Ничтожный русский эмигрантишка, которого ветер странствий занес слишком далеко от дома. Так далеко, что тепло родного дома не в состоянии пробиться сквозь все эти километры.
Он был в каких-то двадцати метрах от меня, голый по пояс, с сигаретой в зубах. Возвращайся домой к маме, там лучше!
Он докуривает сигарету, щелчком отправляет ее подальше и замечает меня.
Боже, какой молодой, какой заносчивый. Какое красивое мускулистое тело, еще немного угловатое, как у жеребенка… С каким нелепым вызовом встречает он мой взгляд.
Он встает и начинает одеваться. Глядя, как он натягивает куртку, я чувствую, что у меня самого начинает чесаться кожа на плечах.
Меня охватывает необыкновенная Любовь. Любовь к нему. Желание потрогать это тело, понюхать молодой пот, прижаться, слиться с ним, желание такое огромное и непреодолимое, что я открываю глаза.
Я открыл глаза и увидел незнакомый потолок с сероватой, как будто намокшей штукатуркой.

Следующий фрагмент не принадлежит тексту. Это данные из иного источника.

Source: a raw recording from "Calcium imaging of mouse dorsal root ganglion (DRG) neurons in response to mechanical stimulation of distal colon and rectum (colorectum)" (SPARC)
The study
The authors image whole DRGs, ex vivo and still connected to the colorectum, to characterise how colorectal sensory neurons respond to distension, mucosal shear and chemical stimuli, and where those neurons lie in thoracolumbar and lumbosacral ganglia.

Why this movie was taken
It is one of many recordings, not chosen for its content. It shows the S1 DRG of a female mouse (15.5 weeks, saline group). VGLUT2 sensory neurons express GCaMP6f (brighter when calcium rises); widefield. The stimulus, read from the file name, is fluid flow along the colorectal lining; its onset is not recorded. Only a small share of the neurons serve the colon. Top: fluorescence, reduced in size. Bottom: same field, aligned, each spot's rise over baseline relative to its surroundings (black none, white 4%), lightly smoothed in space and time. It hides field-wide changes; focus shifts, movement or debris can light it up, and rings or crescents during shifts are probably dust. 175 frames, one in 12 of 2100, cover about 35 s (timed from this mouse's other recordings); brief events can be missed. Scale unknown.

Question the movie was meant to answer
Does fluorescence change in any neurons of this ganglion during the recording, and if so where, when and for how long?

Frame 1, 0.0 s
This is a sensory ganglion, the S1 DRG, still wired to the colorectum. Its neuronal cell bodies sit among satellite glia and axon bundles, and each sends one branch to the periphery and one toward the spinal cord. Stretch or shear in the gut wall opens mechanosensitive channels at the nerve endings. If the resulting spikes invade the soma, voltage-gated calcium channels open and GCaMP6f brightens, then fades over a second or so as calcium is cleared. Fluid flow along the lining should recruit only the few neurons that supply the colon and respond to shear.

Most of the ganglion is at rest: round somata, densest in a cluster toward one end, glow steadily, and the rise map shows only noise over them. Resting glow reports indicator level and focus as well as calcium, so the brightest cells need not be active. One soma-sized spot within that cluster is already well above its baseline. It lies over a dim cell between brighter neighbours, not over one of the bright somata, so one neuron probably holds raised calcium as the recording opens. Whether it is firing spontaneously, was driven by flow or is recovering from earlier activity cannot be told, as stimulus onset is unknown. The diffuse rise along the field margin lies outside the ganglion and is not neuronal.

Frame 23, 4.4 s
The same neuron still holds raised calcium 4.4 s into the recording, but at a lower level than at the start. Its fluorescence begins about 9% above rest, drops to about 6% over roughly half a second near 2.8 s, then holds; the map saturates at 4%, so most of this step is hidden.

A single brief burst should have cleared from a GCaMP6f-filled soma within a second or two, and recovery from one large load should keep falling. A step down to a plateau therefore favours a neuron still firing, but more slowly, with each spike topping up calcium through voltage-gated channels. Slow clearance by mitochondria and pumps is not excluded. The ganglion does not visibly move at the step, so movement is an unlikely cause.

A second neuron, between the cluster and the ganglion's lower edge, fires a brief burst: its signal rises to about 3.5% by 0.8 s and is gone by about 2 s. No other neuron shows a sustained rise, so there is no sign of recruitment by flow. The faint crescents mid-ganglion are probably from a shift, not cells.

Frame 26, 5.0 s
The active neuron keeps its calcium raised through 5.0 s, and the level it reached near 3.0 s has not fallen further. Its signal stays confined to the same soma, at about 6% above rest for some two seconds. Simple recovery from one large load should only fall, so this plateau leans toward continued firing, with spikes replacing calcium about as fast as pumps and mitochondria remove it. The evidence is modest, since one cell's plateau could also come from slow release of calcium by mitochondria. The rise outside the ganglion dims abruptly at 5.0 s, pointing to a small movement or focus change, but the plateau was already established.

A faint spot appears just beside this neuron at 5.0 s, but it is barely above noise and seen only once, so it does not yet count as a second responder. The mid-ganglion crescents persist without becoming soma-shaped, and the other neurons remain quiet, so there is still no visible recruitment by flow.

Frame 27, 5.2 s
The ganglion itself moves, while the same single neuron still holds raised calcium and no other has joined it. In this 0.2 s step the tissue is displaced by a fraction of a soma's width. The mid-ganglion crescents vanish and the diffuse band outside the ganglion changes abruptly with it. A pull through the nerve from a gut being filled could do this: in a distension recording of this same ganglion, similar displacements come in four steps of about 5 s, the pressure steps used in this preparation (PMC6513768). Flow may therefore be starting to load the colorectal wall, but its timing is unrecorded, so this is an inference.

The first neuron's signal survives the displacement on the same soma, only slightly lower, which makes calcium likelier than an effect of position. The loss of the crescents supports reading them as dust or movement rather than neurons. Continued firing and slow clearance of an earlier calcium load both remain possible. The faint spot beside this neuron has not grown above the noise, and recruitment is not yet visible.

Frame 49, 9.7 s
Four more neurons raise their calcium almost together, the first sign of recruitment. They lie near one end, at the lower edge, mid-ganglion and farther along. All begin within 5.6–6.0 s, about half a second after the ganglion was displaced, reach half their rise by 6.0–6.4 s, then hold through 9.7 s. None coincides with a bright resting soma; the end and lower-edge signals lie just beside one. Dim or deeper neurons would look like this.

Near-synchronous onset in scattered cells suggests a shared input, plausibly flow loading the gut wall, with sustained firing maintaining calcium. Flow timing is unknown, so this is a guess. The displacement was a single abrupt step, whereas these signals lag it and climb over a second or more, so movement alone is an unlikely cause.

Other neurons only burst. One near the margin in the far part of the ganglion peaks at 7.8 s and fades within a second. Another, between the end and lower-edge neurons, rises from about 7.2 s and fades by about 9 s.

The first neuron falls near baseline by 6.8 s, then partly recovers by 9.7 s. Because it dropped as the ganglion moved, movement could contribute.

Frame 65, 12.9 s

— Вы пролежали без сознания четыре дня, — произнес над моим ухом ворчливый женский голос.
— Мммм… — ответил я.
— Как вы себя чувствуете, Степан Афанасьевич?
— Нормально. Кто я? Где я?
— Вы в больнице. Проспали самое интересное. Здесь от журналистов проходу не было. Теперь вот успокоились вроде… Давайте-ка я вам судно поменяю.
Санитарка не соврала — я пролежал в коме почти пять дней. Как это нередко бывает при таких длительных потерях сознания, у меня полностью атрофировалась память.
По документам, которые обнаружили во внутреннем кармане моей куртки, установили мою личность: Свердлов. Степан Афанасьевич.
Имя мне ни о чем не говорило. Меня могли с таким же успехом называть Дмитрием Петровичем или Самуилом Альфредовичем. Иванов-Петров-Сидоренко… я даже не узнал своего лица в зеркале, когда мне его поднесли, что уж говорить о фамилии! Я действительно родился заново. Лет так в сорок, решил я на глазок, разглядывая морщинистые мешочки под глазами.
— Вам сорок два года, — сообщила санитарка, поправляя подушку.
Сделала она это без кокетства, хотя тело имела пышное, а глазки озорные, из чего я сделал вывод, что оболочка, в которой я вылупился, успеха у женщин не имела.
Я начал жить Степаном Свердловым.
Прошлое волновало меня постоянно, как будто за моей спиной был океан в ночи, он накатывался и отползал, а повернуться и посмотреть было нельзя. Смутные образы, тени утерянных воспоминаний… Иногда запах, или цвет, или услышанный шум провоцировал образ, но уцепиться за него и остановить не удавалось, хотя я пытался изо всех сил, до боли в затылке.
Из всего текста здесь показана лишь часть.